I think my biggest challenge right now is actually a collection of two smaller challenges. One of them is more personal/time management, and the other deals directly with coursework and the digital media program.
Firstly, I have to work full time in order to support myself, but I also have to be a full time digital media student because the program isn't offered part time. At the end of the day I am so exhausted from leading a double life that I rarely go out with friends or leave time to relax and collect myself. I started this crazy schedule in the fall of 2006, so by now it's taken quite a toll on me. Also, due to my work schedule, it's very hard for me to get to campus (especially for group projects) since I schedule my work hours around class and I don't have a lot of other free time. I always seem to make it work, but it's tiring and challenging. Spending nights on campus to render while taking animation classes in Maya was one of the hardest times I've faced. Unfortunately it made me really dislike animation and Maya, even though if it was my full time job I'd be excited to do it each day and learn more. I just didn't have enough hours in the day.

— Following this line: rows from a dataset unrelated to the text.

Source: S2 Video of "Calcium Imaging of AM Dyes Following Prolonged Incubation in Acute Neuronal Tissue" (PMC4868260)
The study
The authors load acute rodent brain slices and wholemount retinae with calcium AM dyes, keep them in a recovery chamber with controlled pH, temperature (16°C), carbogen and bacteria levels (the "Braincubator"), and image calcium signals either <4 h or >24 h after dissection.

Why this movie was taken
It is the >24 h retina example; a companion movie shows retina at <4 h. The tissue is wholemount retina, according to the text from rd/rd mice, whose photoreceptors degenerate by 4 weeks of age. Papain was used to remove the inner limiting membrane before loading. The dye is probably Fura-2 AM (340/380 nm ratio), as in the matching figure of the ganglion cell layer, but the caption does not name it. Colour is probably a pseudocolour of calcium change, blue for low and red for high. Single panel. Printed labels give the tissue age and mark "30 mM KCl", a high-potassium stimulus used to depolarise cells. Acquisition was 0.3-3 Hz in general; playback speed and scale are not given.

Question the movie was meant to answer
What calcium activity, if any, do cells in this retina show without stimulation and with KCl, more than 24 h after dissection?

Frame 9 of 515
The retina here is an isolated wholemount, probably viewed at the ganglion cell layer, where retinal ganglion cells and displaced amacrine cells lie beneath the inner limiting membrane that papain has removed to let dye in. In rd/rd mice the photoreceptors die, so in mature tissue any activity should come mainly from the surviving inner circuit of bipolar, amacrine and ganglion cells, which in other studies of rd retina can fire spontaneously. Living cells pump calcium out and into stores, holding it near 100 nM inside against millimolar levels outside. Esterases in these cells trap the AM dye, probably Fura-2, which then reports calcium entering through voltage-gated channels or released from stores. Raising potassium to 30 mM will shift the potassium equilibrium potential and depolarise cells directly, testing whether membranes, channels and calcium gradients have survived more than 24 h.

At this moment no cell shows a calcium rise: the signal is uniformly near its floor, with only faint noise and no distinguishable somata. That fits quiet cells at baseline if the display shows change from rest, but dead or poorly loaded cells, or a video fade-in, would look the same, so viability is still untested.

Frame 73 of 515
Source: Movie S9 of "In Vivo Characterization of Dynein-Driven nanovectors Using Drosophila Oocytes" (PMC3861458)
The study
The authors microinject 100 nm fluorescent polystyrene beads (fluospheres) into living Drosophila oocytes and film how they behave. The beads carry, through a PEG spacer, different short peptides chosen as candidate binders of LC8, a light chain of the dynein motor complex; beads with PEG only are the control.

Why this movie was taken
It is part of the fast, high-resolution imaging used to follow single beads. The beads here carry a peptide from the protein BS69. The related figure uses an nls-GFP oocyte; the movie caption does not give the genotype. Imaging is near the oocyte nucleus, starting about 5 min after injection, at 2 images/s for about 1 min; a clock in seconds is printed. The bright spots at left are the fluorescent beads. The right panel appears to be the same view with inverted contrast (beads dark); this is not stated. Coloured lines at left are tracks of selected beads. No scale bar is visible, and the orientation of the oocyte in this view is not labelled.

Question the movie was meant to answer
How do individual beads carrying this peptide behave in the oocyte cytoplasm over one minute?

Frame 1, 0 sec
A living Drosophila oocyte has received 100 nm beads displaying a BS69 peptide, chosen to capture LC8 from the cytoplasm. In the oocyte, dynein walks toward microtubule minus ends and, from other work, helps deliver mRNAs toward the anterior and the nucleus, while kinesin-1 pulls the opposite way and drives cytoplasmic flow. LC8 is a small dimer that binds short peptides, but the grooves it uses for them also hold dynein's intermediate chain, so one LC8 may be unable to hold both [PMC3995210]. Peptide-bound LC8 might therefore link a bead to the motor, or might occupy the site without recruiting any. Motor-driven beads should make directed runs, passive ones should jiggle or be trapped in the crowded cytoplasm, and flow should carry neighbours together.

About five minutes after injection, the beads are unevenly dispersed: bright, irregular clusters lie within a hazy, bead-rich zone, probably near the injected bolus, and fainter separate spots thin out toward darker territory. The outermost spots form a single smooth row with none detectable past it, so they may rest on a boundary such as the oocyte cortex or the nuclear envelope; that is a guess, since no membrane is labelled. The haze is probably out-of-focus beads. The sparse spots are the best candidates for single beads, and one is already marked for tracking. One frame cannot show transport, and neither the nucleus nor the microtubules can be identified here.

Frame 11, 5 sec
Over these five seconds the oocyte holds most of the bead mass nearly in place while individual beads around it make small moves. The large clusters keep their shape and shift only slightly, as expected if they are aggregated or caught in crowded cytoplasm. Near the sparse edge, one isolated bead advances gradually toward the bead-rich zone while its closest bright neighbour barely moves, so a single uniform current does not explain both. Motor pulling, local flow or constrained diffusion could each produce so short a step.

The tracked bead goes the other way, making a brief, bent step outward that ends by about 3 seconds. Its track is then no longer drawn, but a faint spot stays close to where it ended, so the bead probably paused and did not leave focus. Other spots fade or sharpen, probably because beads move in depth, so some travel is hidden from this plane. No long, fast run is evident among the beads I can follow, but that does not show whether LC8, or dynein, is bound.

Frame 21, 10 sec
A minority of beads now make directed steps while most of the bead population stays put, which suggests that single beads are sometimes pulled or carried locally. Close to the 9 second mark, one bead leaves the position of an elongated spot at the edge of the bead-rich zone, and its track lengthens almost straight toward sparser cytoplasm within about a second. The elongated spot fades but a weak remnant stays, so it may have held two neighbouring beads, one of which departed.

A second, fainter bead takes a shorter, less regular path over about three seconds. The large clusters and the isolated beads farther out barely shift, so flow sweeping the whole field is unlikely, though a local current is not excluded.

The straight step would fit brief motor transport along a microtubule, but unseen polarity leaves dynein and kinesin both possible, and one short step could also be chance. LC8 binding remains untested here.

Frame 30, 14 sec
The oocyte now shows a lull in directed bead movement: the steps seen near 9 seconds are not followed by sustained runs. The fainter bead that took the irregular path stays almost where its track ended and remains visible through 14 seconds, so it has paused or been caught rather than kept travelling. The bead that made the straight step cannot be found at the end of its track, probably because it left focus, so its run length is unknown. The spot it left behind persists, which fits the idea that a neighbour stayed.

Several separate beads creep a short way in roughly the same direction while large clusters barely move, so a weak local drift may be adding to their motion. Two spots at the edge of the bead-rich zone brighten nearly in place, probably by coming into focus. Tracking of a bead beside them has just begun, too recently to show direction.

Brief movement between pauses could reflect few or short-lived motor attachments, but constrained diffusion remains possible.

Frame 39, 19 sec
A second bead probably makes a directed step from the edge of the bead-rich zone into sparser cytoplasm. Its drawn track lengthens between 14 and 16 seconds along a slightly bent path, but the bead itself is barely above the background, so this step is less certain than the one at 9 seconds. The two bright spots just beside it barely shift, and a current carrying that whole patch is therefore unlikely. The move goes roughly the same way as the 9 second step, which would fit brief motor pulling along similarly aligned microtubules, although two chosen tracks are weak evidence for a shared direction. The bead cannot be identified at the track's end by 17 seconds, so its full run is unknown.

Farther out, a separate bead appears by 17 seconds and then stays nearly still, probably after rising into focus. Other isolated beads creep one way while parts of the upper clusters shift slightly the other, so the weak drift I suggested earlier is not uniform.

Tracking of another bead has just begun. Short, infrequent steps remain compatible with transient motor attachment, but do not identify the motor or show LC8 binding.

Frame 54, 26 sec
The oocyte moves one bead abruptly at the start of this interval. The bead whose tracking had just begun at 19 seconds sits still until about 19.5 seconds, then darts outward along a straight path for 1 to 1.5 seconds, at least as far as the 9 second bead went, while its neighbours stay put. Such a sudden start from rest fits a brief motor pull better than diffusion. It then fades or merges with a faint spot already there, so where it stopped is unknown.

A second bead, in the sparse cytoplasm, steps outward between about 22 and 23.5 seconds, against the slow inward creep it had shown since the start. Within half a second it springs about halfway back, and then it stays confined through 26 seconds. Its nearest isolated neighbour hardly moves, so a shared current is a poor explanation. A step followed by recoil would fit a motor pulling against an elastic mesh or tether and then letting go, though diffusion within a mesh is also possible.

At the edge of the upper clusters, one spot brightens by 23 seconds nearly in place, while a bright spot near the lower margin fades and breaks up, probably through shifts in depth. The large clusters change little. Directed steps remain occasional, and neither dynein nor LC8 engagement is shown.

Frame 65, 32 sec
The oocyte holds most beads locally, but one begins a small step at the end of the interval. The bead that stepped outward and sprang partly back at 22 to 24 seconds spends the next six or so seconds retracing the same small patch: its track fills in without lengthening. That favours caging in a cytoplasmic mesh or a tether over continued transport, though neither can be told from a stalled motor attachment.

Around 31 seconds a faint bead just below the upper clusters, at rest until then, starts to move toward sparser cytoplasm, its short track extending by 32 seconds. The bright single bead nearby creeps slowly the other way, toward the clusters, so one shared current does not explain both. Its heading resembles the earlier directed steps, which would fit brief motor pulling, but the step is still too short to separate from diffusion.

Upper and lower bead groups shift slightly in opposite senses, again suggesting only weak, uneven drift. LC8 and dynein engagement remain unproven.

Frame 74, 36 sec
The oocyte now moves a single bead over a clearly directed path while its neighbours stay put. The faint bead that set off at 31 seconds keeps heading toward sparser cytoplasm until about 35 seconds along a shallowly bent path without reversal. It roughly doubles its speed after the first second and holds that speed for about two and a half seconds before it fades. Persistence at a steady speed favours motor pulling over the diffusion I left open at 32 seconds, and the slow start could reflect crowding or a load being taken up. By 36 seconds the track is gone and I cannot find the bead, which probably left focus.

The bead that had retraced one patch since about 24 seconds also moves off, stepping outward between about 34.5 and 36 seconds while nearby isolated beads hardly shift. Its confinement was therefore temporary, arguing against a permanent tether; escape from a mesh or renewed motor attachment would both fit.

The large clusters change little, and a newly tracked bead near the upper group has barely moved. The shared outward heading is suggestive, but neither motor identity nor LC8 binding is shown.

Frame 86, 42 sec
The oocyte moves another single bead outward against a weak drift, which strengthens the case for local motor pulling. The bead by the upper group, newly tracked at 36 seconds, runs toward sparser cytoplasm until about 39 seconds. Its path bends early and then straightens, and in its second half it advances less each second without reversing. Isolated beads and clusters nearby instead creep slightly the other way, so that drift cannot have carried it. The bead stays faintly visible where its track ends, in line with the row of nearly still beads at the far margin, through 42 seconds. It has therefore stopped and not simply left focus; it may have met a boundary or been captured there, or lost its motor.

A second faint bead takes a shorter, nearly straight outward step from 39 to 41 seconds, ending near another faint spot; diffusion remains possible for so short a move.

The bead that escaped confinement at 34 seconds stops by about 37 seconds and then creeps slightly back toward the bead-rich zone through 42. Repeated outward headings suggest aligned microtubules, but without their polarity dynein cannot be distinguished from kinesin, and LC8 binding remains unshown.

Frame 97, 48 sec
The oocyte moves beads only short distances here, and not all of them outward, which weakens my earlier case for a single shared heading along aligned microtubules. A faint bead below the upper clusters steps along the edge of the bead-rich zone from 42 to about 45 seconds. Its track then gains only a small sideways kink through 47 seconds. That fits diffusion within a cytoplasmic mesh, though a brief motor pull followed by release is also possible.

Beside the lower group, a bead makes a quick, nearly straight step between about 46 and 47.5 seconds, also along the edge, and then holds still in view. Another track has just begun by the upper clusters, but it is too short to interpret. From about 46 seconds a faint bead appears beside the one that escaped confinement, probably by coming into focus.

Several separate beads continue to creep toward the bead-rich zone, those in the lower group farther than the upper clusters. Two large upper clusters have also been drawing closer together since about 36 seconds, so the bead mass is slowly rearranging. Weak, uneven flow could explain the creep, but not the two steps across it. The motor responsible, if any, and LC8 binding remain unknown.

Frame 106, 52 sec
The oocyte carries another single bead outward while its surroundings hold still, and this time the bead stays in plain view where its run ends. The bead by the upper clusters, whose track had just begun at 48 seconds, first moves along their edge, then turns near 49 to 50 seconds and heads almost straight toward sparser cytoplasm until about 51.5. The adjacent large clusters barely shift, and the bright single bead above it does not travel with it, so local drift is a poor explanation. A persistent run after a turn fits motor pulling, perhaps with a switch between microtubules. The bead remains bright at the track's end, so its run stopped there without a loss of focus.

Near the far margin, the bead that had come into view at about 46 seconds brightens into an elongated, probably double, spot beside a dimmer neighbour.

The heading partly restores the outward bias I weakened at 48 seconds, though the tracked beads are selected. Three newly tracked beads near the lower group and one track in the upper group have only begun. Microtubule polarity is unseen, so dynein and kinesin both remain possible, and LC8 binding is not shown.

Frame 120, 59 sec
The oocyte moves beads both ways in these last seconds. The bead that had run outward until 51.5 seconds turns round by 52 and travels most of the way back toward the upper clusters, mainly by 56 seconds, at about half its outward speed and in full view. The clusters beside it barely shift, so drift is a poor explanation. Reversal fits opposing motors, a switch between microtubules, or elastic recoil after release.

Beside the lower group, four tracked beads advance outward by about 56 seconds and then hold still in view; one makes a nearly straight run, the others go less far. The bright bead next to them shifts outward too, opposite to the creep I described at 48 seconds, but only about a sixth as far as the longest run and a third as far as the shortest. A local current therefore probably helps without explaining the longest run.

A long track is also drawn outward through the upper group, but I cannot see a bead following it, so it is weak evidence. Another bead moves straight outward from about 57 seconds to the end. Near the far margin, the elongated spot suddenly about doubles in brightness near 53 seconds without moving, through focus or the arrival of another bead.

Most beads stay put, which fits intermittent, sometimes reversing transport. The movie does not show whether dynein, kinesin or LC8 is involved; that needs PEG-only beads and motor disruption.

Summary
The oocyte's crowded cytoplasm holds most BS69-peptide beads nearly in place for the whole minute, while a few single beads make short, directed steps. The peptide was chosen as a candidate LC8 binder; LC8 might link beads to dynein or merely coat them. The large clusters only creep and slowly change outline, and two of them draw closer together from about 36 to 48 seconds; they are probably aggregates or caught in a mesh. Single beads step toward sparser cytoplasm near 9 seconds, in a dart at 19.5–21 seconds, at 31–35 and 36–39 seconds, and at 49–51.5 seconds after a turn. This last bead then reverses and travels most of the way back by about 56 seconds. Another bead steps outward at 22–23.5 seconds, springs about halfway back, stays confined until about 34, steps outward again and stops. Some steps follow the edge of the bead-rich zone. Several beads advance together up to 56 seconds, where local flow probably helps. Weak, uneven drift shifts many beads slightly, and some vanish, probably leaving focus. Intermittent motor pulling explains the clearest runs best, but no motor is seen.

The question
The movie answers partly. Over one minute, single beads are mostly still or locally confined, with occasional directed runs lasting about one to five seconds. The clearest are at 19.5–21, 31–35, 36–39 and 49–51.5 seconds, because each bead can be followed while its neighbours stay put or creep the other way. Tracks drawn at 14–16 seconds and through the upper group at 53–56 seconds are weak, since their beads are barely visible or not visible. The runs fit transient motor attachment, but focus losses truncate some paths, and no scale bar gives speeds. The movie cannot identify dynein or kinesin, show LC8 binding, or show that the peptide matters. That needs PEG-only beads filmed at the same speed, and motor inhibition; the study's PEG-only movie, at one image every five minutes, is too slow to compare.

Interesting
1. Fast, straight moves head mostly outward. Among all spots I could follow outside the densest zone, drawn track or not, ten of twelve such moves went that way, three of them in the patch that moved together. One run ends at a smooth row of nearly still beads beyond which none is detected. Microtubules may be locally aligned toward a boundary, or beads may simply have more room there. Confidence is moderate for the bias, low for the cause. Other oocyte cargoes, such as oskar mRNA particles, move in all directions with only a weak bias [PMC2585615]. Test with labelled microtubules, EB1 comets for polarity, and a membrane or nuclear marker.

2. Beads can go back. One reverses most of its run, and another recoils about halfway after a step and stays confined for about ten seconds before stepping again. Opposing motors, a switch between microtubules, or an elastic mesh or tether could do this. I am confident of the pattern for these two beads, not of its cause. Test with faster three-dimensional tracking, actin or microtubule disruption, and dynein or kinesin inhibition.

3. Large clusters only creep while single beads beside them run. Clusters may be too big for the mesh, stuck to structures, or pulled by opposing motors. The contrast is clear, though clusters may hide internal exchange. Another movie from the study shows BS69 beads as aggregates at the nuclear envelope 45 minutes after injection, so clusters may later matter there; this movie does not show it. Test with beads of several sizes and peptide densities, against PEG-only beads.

My second big challenge is a lack of confidence in my work. At my job I know exactly what I'm doing, and I do it very well. I like that self assuredness, even though I don't like my job. When it comes to schoolwork and digital media, I always feel that my art skills aren't nearly good enough when compared with other students. I come from a programming background and was a computer science major at NYU, but I didn't want programming alone to be my life. That's why I decided to take a year off from school and transfer to Drexel. I feel pretty confident in my programming ability, but when it comes to artwork I've never been the kind of person to get praise for amazing artwork. I feel that I have to work twice as hard for a product that is half as good as naturally talented students. I hope through practice that I can break through this negativity. When I was very young I remember seeing other children's artwork and thinking it was great, but mine just looked like a mess no matter what I did. I think I gave up art then, instead of continuing to try. I'm willing to keep at it with the hopes that I can gain confidence and practice as I go.